16 Kasım 2009

sevdim seni bir şekilde

yunusa her yerden çok uzakta' yı vermem ve bugün oturup kitaba bakmamız, bazı bölümleri tekrar okuttu bana. hayatımın altına sızmış ve ben dediğim varlığa karışmış cümleler... şu cümle her şeyi anlatıyor aslında;
"haftalarca, her sabah uyandığımda, geceleri yatağımdayken, buna dayanamayıp ağlamak istedim. dayanabildim ve ağlamadım. ağlanacak bir şey yoktu ortada."

bunun dışında sanırım her şey yoluna girdi artık. ipekle, fıratla, erkek ırkıyla... bazı şeyler kendi kendine çözüldü, bazıları koptu ve bazılarını çözmek için çaba verdim. ama, mutluluktan geçtim huzur lazım derim ya. hakikaten öyle... içimdeki huzursuzluk sadece arada uğrayan bir misafir artık. belki bu yüzden canımı acıtan ama zamanında sevdiğim herkesi affettim. bunun kapıları açmak olduğunu düşünürdüm. ama fark ettim ki aslında bu şekilde kapanıyormuş kapılar. şu saatten sonra giden ya da gittiğim her kim varsa, tekrar bana gelse kaç yazar...
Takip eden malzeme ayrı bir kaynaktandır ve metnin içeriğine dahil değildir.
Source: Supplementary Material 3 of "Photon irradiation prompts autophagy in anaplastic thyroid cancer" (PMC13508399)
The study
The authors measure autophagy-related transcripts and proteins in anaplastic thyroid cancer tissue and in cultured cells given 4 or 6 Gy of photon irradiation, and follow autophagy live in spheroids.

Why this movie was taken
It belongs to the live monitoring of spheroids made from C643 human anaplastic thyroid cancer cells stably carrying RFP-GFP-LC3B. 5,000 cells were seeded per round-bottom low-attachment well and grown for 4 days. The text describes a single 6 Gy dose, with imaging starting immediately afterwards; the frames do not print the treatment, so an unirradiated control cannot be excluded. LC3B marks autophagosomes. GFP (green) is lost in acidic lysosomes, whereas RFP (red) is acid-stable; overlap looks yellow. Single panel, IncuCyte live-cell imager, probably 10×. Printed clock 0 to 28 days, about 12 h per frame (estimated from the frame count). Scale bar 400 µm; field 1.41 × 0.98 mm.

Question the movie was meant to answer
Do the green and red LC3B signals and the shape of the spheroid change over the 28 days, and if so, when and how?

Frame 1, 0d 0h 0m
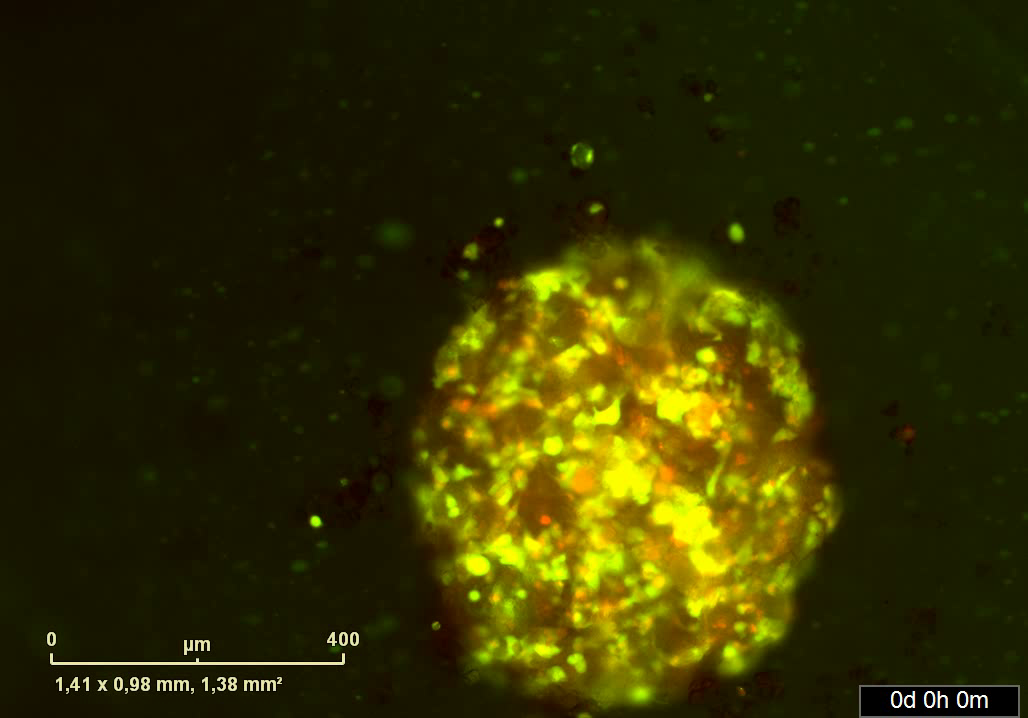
C643 cells that could not attach to the plastic have packed over four days into a compact, roughly spherical tumour model held together by cell-cell contacts, about 0.6 mm across. In other spheroids of this size, oxygen and nutrients reach the rim more easily than the core, so autophagy may already differ with depth.

Every cell carries LC3B, which is soluble in the cytosol until autophagy attaches it to lipid on the growing autophagosome membrane. While the tandem tag sits at near-neutral pH, GFP and RFP shine together. Once the autophagosome fuses with a lysosome, acid quenches GFP and RFP persists. The experiment asks whether this balance, and the spheroid itself, changes over weeks, probably after 6 Gy.

At the start most bright cells carry both signals, so much of their LC3B is not in acid compartments. Single autophagosomes are not resolved, so this could be cytosolic LC3B as much as unfused vesicles. Scattered RFP-dominant cells suggest more acidified LC3B, though unequal expression or dying cells could look similar. Dim patches probably hold low expressers or deeper cells. The rim is intact, with a few loose cells and debris outside. As imaging began right after the dose, this is effectively a baseline.

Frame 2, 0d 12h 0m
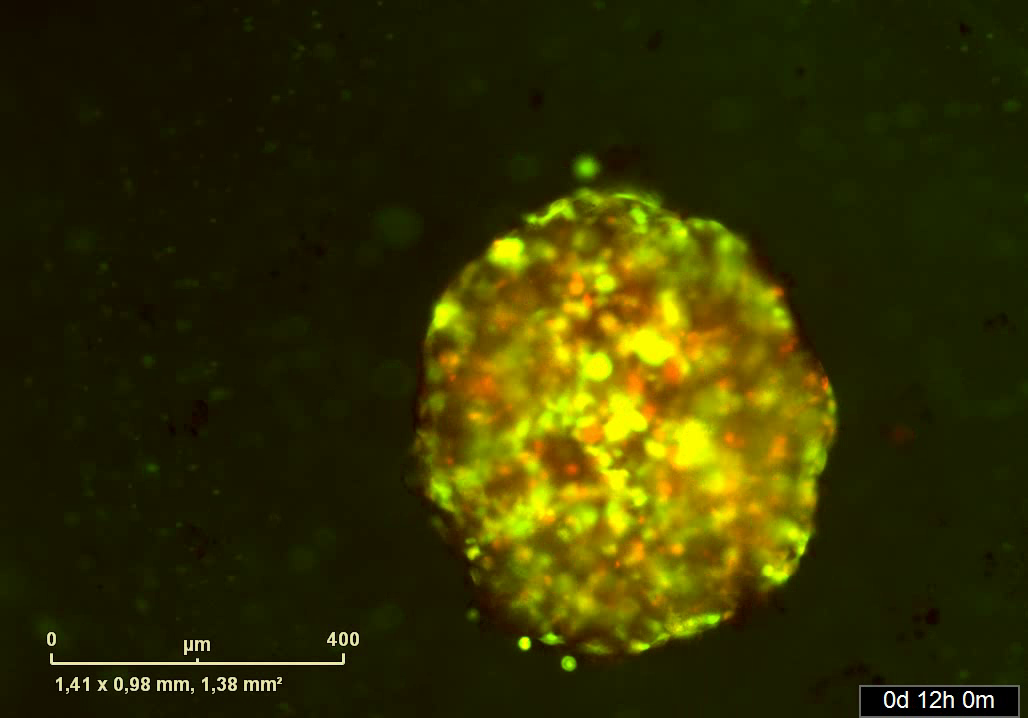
The spheroid stays intact through the first 12 hours and keeps essentially the same diameter, about 0.6 mm, so neither net growth nor collapse has begun. Its cells also largely keep their neighbours: the bright clusters and the RFP-dominant cell in its dim pocket are still recognisable, which argues against wholesale mixing. The whole body has, however, turned by roughly 15°, because these landmarks swing round the centre together. Cell-cell contacts evidently hold firm while the unattached spheroid rolls or turns, probably passively.

The margin is now smoother, with thin, flattened cells lying along it. Cells probably tighten their contacts under cortical tension, but focus has moved from the near surface toward the equator, which alone would sharpen the rim and blur the interior.

The LC3B balance has hardly moved. The ratio of RFP to GFP stays near 1.15 at the centre and near 1.0 at the rim, so the sharper look of some RFP-dominant interior cells is not yet a shift toward acid compartments. The slightly GFP-richer rim fits less acidified LC3B where nutrients arrive first, but it was there from the start. If 6 Gy was given, neither gross cell loss nor a reporter response is visible yet.

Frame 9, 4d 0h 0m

tek sorun yanlış bir yere sürüklenme ihtimalim. bundan korkuyorum. korku beni cezbediyor. evet tek sorun bu. ama bunu da sorundan saymamalı belki de.

8 Kasım 2009

benim şöyle bi huyum var, hislerimi çok abartıyorum. ya da abartmıyorsam da çok çabuk pes ediyorum. yine öyle oldu. bitti. ve evet iyiyim.